Soil and gut share more than an analogy. Both harbor billions of microbial cells per gram — the colon can contain 100 billion organisms per gram of its contents; a gram of healthy topsoil contains up to 10 billion. Soil diversity is substantially greater than gut diversity, but both systems share the same vulnerability: simplification through industrial inputs. Industrial agriculture simplified soil microbiomes the same way that chronic antibiotic use simplifies gut microbiomes. Both lead to fragility. Both require increasing inputs to maintain the outputs that the living system once provided freely.
The permaculture response to industrial agriculture did not reject farming. It rejected the assumption that soil is a substrate. Permaculture works with the living system — builds microbial diversity, reduces chemical inputs that disrupt it, restores the relationships between plant roots and soil organisms that allow nutrients to cycle without external addition. The result is a farm that becomes more productive over time, not less.
Functional medicine, the emerging counter-movement within clinical practice, applies the same logic. Rather than targeting symptoms with specific interventions, it asks what systemic conditions are producing the symptom and works to restore those conditions. Dietary change to support microbial diversity. Reduction of inputs that disrupt the ecosystem. Attention to sleep, stress, and environmental factors that the machine model treated as peripheral. The methodology is not pharmaceutical but ecological: support self-regulation rather than override it.
This convergence was not coordinated. The permaculture movement developed in Australia in the late 1970s, working from observations of natural farming and traditional land management. The microbiome research emerged from molecular biology in the 1990s and accelerated through the 2000s. Functional medicine practitioners arrived at their approach through clinical observation of what standard-of-care protocols could not resolve. None of these communities were reading each other's work when they arrived at the same conclusion.
When unconnected thinkers in different fields reach the same insight by different paths, that convergence is evidence. Not of fashion or cultural mood, but of something real about how biological systems work.
The machine model will not disappear. It remains the right tool for the conditions it was designed to address: acute bacterial infection, structural injury, surgical correction of specific failures. The appendix that bursts needs a surgeon, not a probiotic. But chronic disease — the metabolic disorders, autoimmune conditions, neurological complaints, and mood disruptions that now dominate the clinical picture in wealthy countries — does not resolve with the tools built for acute mechanical failure.
A generation of researchers is now documenting what the microbiome is doing: training the immune system to distinguish self from other, regulating neurotransmitter production, influencing metabolic function, calibrating inflammatory response. Each discovery adds weight to what the ecological framing already suggested — that health is a property of a functioning system, not the absence of specific pathogens.

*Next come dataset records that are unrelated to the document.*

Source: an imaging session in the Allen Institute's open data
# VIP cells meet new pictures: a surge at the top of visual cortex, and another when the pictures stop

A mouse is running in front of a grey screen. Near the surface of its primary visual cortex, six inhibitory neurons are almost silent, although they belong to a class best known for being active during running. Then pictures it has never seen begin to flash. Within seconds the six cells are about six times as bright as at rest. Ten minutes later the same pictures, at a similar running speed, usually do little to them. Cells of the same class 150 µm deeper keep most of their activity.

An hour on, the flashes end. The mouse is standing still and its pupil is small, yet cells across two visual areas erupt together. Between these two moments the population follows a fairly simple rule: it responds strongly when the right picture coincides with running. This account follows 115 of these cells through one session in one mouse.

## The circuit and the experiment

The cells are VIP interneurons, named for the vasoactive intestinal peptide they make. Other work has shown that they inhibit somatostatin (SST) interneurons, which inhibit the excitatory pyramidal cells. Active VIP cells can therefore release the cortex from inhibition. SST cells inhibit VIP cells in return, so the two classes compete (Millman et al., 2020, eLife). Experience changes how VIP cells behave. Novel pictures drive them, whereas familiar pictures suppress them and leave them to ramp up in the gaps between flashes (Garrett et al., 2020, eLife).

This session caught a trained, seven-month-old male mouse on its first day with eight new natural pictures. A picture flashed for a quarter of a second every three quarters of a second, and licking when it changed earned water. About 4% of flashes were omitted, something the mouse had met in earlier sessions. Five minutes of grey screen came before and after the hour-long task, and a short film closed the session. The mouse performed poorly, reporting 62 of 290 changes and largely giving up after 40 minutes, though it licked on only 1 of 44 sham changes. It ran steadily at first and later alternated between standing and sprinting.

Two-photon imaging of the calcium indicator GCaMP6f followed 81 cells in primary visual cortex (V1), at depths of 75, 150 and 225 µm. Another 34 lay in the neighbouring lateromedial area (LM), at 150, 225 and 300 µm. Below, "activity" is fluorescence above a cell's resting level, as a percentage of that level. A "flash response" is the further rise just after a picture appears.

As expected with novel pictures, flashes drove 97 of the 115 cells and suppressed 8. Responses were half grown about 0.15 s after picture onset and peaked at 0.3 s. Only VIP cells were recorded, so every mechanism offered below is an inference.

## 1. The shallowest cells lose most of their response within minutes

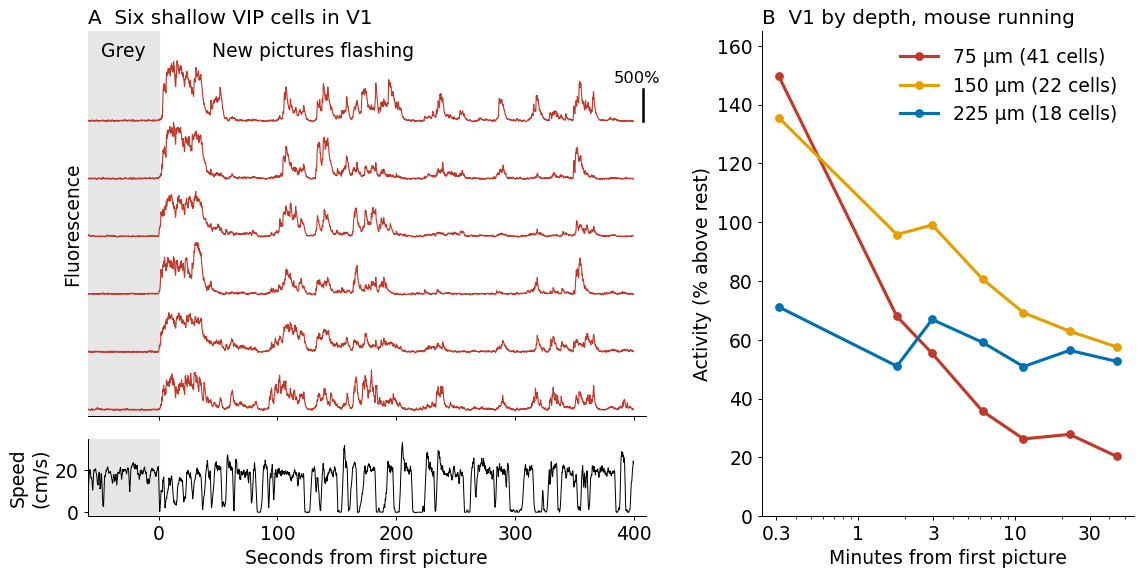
*A: the six most active cells at 75 µm as the task begins. B: mean activity at three depths for the four pictures that opened the task, during running.*

While the mouse ran in front of the grey screen, V1 cells at 75 µm averaged 10% above rest. In the first 36 seconds of pictures they averaged 150%. Of these 41 cells, 28 reached their highest sustained activity of the whole task within its first 40 seconds. The task happened to open with the four pictures that drove V1 best, and the abrupt drop at 36 seconds came with a switch to a weak one. But even for those four pictures, the surge had halved by the second minute and levelled off by about the tenth.

Deeper V1 cells also rose at the start, but they lost less. For the same pictures, and with the mouse running at moderate speed, activity after minute ten was 18% of its opening value at 75 µm, 50% at 150 µm and 79% at 225 µm. The six most active shallow cells went from 7% above rest on grey to about 520% in the surge and 33% later, with occasional bursts of up to 300%. The other 35 shallow cells also faded, from 87% to 26%. LM showed no such orderly gradient: it kept 61% at 150 µm and 44% at 225 µm, and its seven deepest cells hardly surged at all.

Running and pupil size do not explain the decline. The mouse ran slightly faster in the later comparison (17 against 14 cm/s), and its pupil differed by under 2%. Free water was given on the first few changes, but shallow activity had already passed 100% before the first drop. The focus appears to have drifted over the hour, and four of the six cells had dimmed greatly by the end. But the fade was nearly complete while all six were still clearly in view, and shallow cells that stayed bright faded just as far, to 17%. During the closing film the shallow population briefly reached 181%, against a peak of 222% at the start.

A plausible cause is a fast-habituating input to the top of the cortex, where feedback and neuromodulatory axons are dense. Alternatively, shallow cells may have a high threshold, so that a modest fall in a common input silences them first. Whether the trigger is novelty itself remains open, because the pictures also marked the start of the task.

## 2. V1 cells agree on which pictures matter

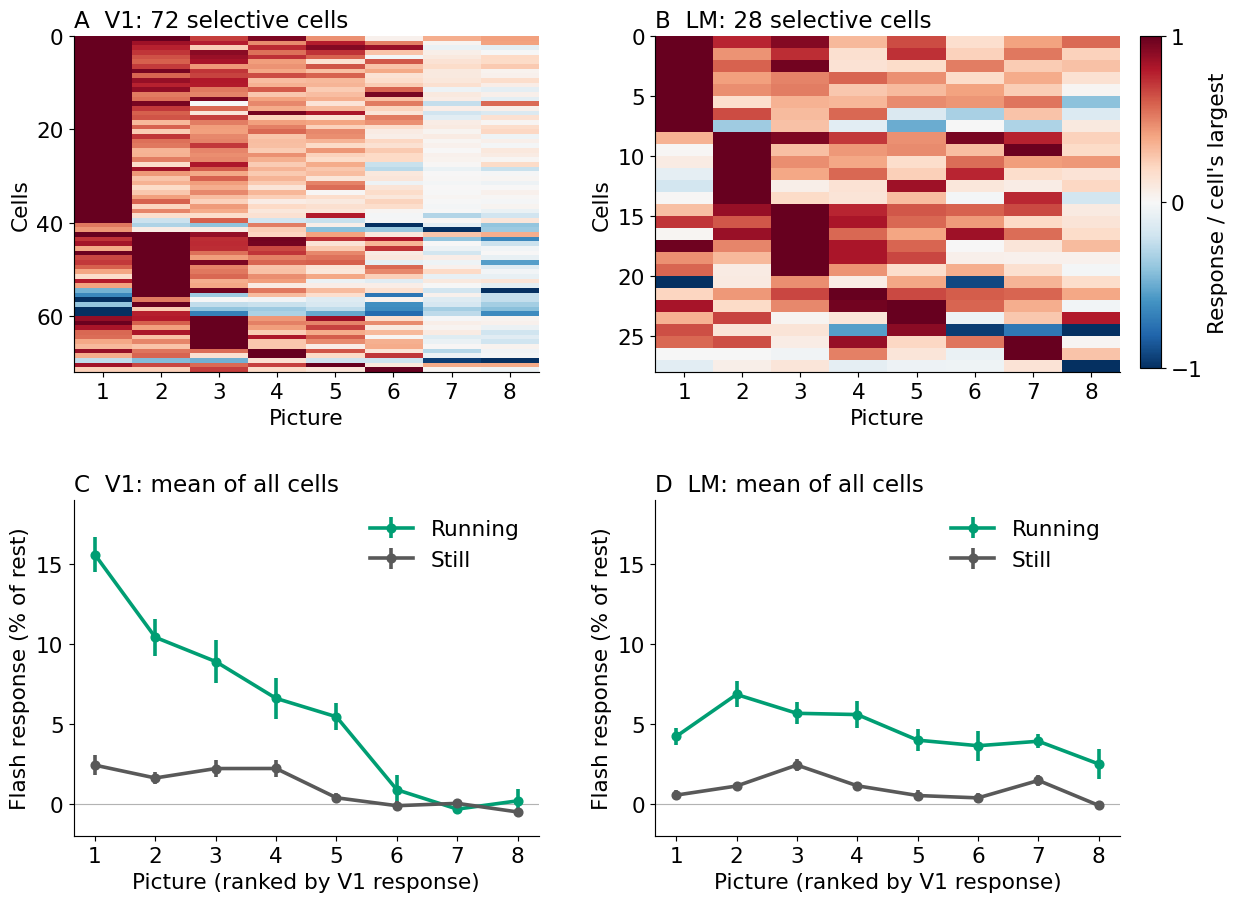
*A, B: each row shows one cell's responses to the eight pictures during running. C, D: mean responses after the first ten minutes, running and still, with standard errors.*

Most cells distinguished the pictures: 72 of 81 in V1 and 28 of 34 in LM responded more unevenly than shuffled picture labels would allow. In V1, however, they largely made the same distinction. Forty-two of the 72 preferred one picture, where an even split would give nine, and 18 more preferred the runner-up. The best picture drew a mean flash response of 16%. The three worst drew 1% or less.

On separate sets of trials, the preferences of two different V1 cells correlated at 0.47, against 0.80 for a cell with itself. LM cells were nearly as reliable (0.75) but far more individual (about 0.1 between cells). The contrast held at the two depths sampled in both areas, 0.62 against about 0.1. The three pictures that failed in V1 all drew responses in LM, whose imaged patch may view a different part of the screen. Glow from the surrounding tissue did not create the agreement, since the V1 ranking survived subtracting all of it.

The imaged patch of V1 views one small part of each picture. Its VIP cells probably pool input from many nearby excitatory cells, and so report some common property of that part. Local contrast is a candidate, because VIP cells favour weak contrast and SST cells strong contrast (Millman et al., 2020). The pictures were not available to test this. The ranking had no clear bearing on the task. The mouse reported 16% of changes to the three ineffective pictures and 25% of changes to the rest, a gap that could be chance.

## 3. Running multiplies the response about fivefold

Permaculture took two decades to move from fringe practice to agricultural mainstream. The microbiome has moved faster because the molecular evidence arrived in force and because the chronic disease burden was undeniable. What is beginning to emerge — slowly, against institutional resistance — is a medicine that treats the body the way a good farmer treats the land.
The insight was always the same. The domains took different paths to reach it.